The best way to protect the vulnerable in these troubled economic times globally is to direct tax cuts most heavily to those who are most vulnerable - not to those who are most able to protect themselves.

But what does the government plan to do?

It plans to give the bulk of tax cuts to the highest income earners. It plans to give least to those who need it most.

And as the government invests and looks to stimulate the economy through the global downturn, it could ensure that it invests in measures that make the most difference to those who need help the most.

Instead of capping state housing, it could invest in more housing.

As we read in the news this morning of thousands of predicted job losses in the construction industry, there has seldom been a more opportune time to build more state houses, to employ those builders and construction workers and to make home ownership more affordable for New Zealand families.

A visionary government would look at how it can improve the wellbeing of New Zealanders, instead of how it can get away with stripping as many services as possible.

I recommend to the new government that it looks at ways to make dental care more affordable and accessible for New Zealanders. I will be bringing some more ideas about how to do that into this parliament, as I promised I would do during the election campaign.

And I will also bring forward some more ideas on reducing crime.

Sixty percent of New Zealanders who are arrested are affected by alcohol at the time of the offending for which they are arrested. Two out of three arrests are alcohol related.

And the evidence shows very strongly that the problem has got much worse since alcohol laws were relaxed and alcohol became much more widely available.

If you want a common element in the crime spree in South Auckland this year, it's hard to go past the easy availability of alcohol.

Alcohol is available on street corners everywhere, at all hours, promoted heavily in all media and sold in ever-increasing quantities to teenagers.

But there wasn't a word about that in the speech from the throne.

Instead, the government blames P. It blames sentencing. Well P is a problem, but ask any expert, ask any police officer - what causes the most social and human damage - and the answer is alcohol. And that is not because alcohol is intrinsically the most dangerous drug, but because it is the most widely available drug.

So I will be bringing proposals to this House to make alcohol less available and I challenge the government to act on them. Because if you are in favour of the unlimited availability of alcohol, you are pro-crime.

And finally I want to say that if there is one area where we have much more to do, it is poverty, both here in New Zealand and globally.

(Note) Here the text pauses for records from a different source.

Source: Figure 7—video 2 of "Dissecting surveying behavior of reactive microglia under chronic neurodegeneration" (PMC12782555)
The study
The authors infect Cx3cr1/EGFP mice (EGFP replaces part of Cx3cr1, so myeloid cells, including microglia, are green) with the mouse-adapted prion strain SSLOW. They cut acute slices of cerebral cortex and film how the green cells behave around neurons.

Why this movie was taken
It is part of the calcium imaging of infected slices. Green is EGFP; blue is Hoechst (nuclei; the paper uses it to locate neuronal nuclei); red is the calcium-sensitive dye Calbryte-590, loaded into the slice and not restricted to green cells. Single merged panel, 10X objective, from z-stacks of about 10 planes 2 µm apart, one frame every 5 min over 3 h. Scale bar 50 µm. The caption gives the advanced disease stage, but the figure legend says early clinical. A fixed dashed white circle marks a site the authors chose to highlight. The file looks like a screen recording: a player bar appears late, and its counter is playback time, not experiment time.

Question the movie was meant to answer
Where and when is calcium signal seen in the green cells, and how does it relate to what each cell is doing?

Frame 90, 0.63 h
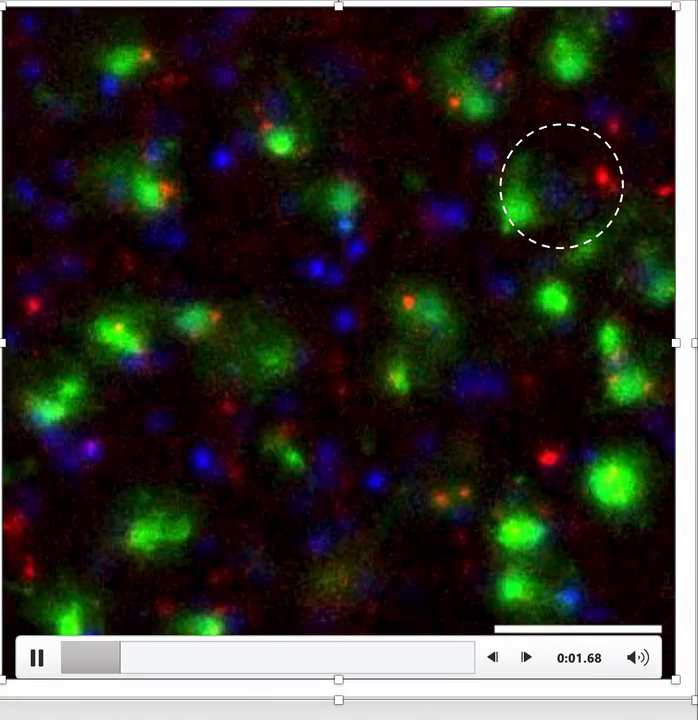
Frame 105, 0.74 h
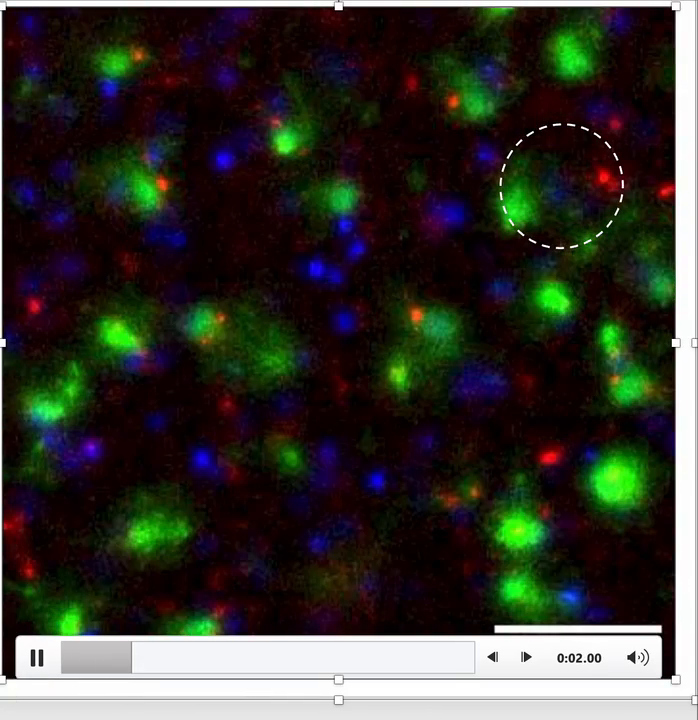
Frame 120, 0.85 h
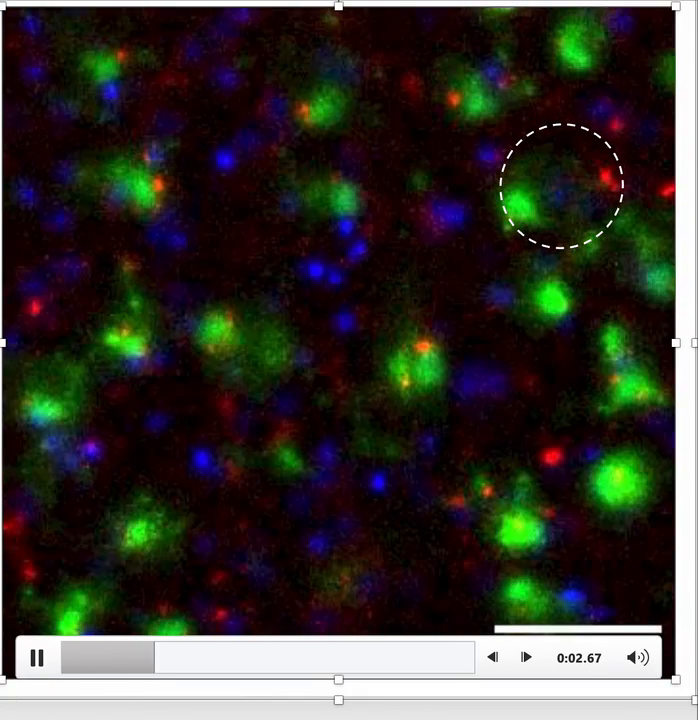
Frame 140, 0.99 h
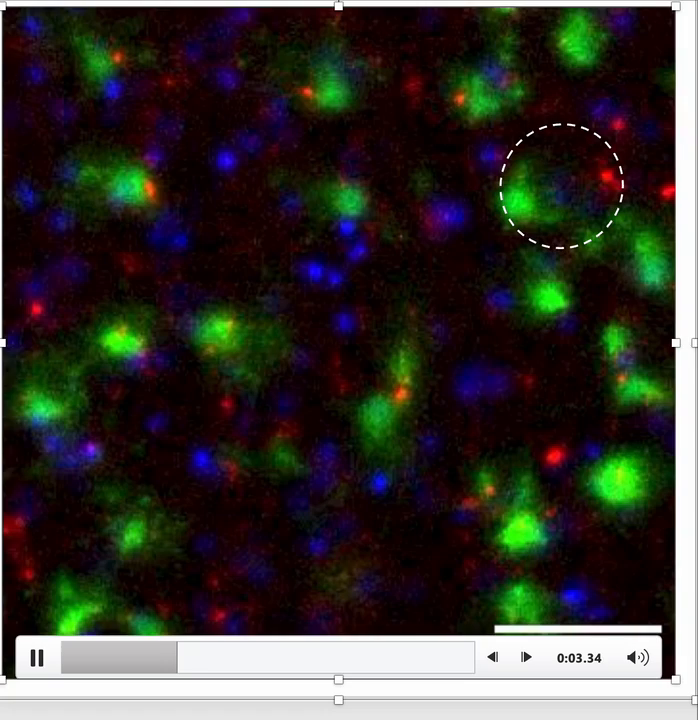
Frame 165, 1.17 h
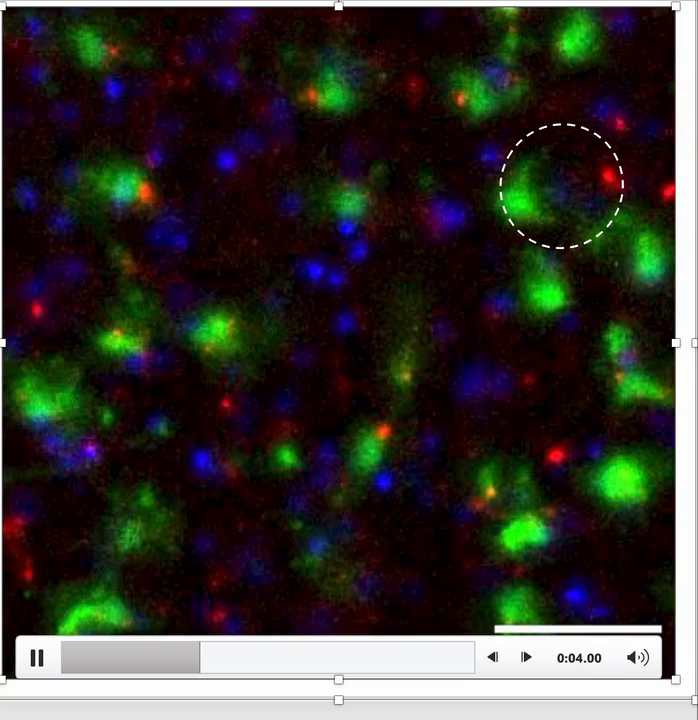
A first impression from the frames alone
Scattered Calbryte spots become one spot overlapping EGFP, as if particles were gathered. Seen: around 0.5-0.9 h separate Calbryte spots lie in a patch with little EGFP. From about 1.6 h EGFP fills the area, the spots form an arc by 1.84 h, they condense into one by 2.15 h, and by 2.6-3.0 h that spot overlaps EGFP strongly. The notes read the arc as this cell's own signal. Inference: a microglia may instead have reached pre-existing particles, collected them and merged them into one compartment. Dye-loaded organelles clustering inside one cell fit equally well.

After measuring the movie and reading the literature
Dye spots draw together inside one moving microglia
In one green brain immune cell, two calcium-dye spots that were with the cell from the first image travel with it and end up as one brighter spot, which looks like the cell rearranging its own contents and not like gathering loose particles, though true fusion is not shown.

The spots do become one, but the story starts differently from the first reader's account, and fusion itself is untested: the movie is a projected 10X stack with no organelle marker.

In one cell at the lower right of Figure 7-video 2, two Calbryte spots lie 4-9 um apart for two hours, are joined by an arc at 1.7-2.1 h, and form one spot from about 2.2 h to the end. The key correction is the first image: both spots are already in or at the edge of a compact green cell. The cell then spreads and dims, which makes the spots look loose. They are not. Each travels about 13-14 um. Of 23 long red tracks in this movie, none of the 11 EGFP-free ones moved more than 6.6 um, while 6 of 12 EGFP-associated ones moved 10-15 um, these two among them. Green did not arrive at waiting particles; the spots came with it.

The same movie holds a useful contrast. At the left edge a mobile cell carrying an arc of spots meets a stationary EGFP-free particle. The red signals look like one for several images, then the cell moves on and a particle is left behind. This 1 encounter speaks against ready pick-up, but it also shows that apparent merging can be mere overlap. In the lower-right cell no separation follows in the 10 images that remain.

Summed red gives a mixed answer. In spot apertures it is flat across the event (40.7k, 41.8k), then 47.6k; in a same-size disc with measured bleed-through it rises 12%, then 22%. The peak is clipped late and EGFP rises too. Rearrangement with some refocusing fits; a modest calcium rise is not excluded; strict conservation is not shown.

Beyond this movie, gathering of an arc was seen by eye in 1 of 4 other Calbryte movies, weakly supported by measurement, and no uninfected control exists.

The paper reports bright puncta as sustained calcium bursts and plots intensity per cell; Figure 7c shows this cell unmarked, and no passage read describes merging. The nearest known work is the gastrosome of microglia; stable lysosomal granules that distort calcium readings in mouse microglia are also known.

My reading, about 70% for this one cell, is rearrangement of material the cell already carried. The caution that such puncta may be compartments and not calcium bursts is an inference for this cell; it needs an unloaded slice, a lysosome marker and the unprojected stack.

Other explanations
1. Microglia gathers pre-existing loose particles (first reader): about 6% here. Against: spots are with the cell at image 0 and travel with it. In the 1 encounter found in this movie between a spot-carrying cell and a stationary EGFP-free particle, they overlapped, then the cell moved on and a particle stayed behind. For: B at the green edge; summed red rises somewhat.
2. Two EGFP cells, one spot each, that meet or hand over: about 9%. For: EGFP at A fades (29-57) while at B it is 84-152 during k9-19, and a bright neighbour is close. Against: both spots start in one compact cell.
3. A real sustained Ca2+ rise (authors' general reading) as main cause: about 8%. For: +12% to +22% summed red and a clipped peak. Against: EGFP rises together with it, and a rise does not by itself bring two spots together. Not testable at 5-min sampling.
4. Two spots only lining up in depth, or focus change: about 7% as main cause. For: the left-edge cell shows exactly this reversible overlap. Against: no separation in 10 further images.
EGFP bleed-through alone is excluded: median red rises from about 20 only to about 39 at EGFP 180-200 once playback runs.

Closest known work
Nearest: PMC13250125 (opened): states that phagosomes in zebrafish microglia fuse with one compartment, the gastrosome, and shows engulfed beads clustering over 24 h in human microglia-like cells. Same: several bodies drawn to one compartment in a microglia. Different: species, setting, known cargo. Left as new: 1 unmarked instance in a prion-diseased adult mouse slice with a calcium dye.
PMC13365027 (opened): same laboratory and assay; prolonged Calbryte bursts in aged and prion-infected mice; no merger in passages read.
PMC9674339 (opened): zebrafish microglia carry phagosomes to the cell body, where lysosomes fuse with them.
PMC8973892 (opened): autofluorescent granules in CD68+ lysosomes of mouse microglia do not respond to a calcium stimulus and distort calcium readings.
PMC10624656 and PMC10354229 (not opened, abstracts only): autofluorescent microglial lysosomes; perinuclear gathering of endolysosomes in phagocytes.

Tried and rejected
Repeated or spliced images: rejected. Tissue drift: rejected. EGFP bleed-through as the whole signal: rejected. Strict dye conservation, favoured in my first draft: withdrawn, since a same-size disc shows a rise. First automatic tracking was contaminated by the player bar and discarded; repeated with bar and circle masked. That run gave 3 merger candidates: this cell; the left-edge cell, where the overlap later separates; and one at (142,351) whose peak falls afterwards and which was not a clear merger. Tracking sums in Figure 7-video 1 are unreliable because other red spots enter the region.

I heard the pledges of the government in the speech from the Throne to end the cycle of disadvantage. That is a worthy ambition and I support it. But I listened hard for how they are going to do it, and the cupboard of ideas is as bare as the food cupboards of some of those homes.

I have watched around the world with fascination at the speed with which governments have been able to act to bail out huge companies and banks when they have been in desperate need.

They have shown that with goodwill, action is possible to help in an emergency. That governments can act to help when help is needed. And it leaves a question for all of us in this parliament - if we can do that for big companies and big banks in times of crisis, why can't we do it for people in crisis?

Why can't we do it for the hundreds of millions of people who don't have enough to eat, who don't have clean water, who can't hope for basic medicine? Why can't we bail them out?

New Zealand should be a voice for them internationally, and a voice for the compelling new ideas that are emerging internationally to solve these global problems.

At a time when global crisis threatens to deepen global poverty and darken even further the skies over the lives of the world's least privileged, we should be saying that if the world can offer crisis help to the strong, then we must also offer emergency bailout for the weakest and poorest.

I call on our government to work constructively across party lines to see how New Zealand can use our almost unique position in the world as an efficient food producer to make a difference.

And I pledge my support for any efforts they make to do so.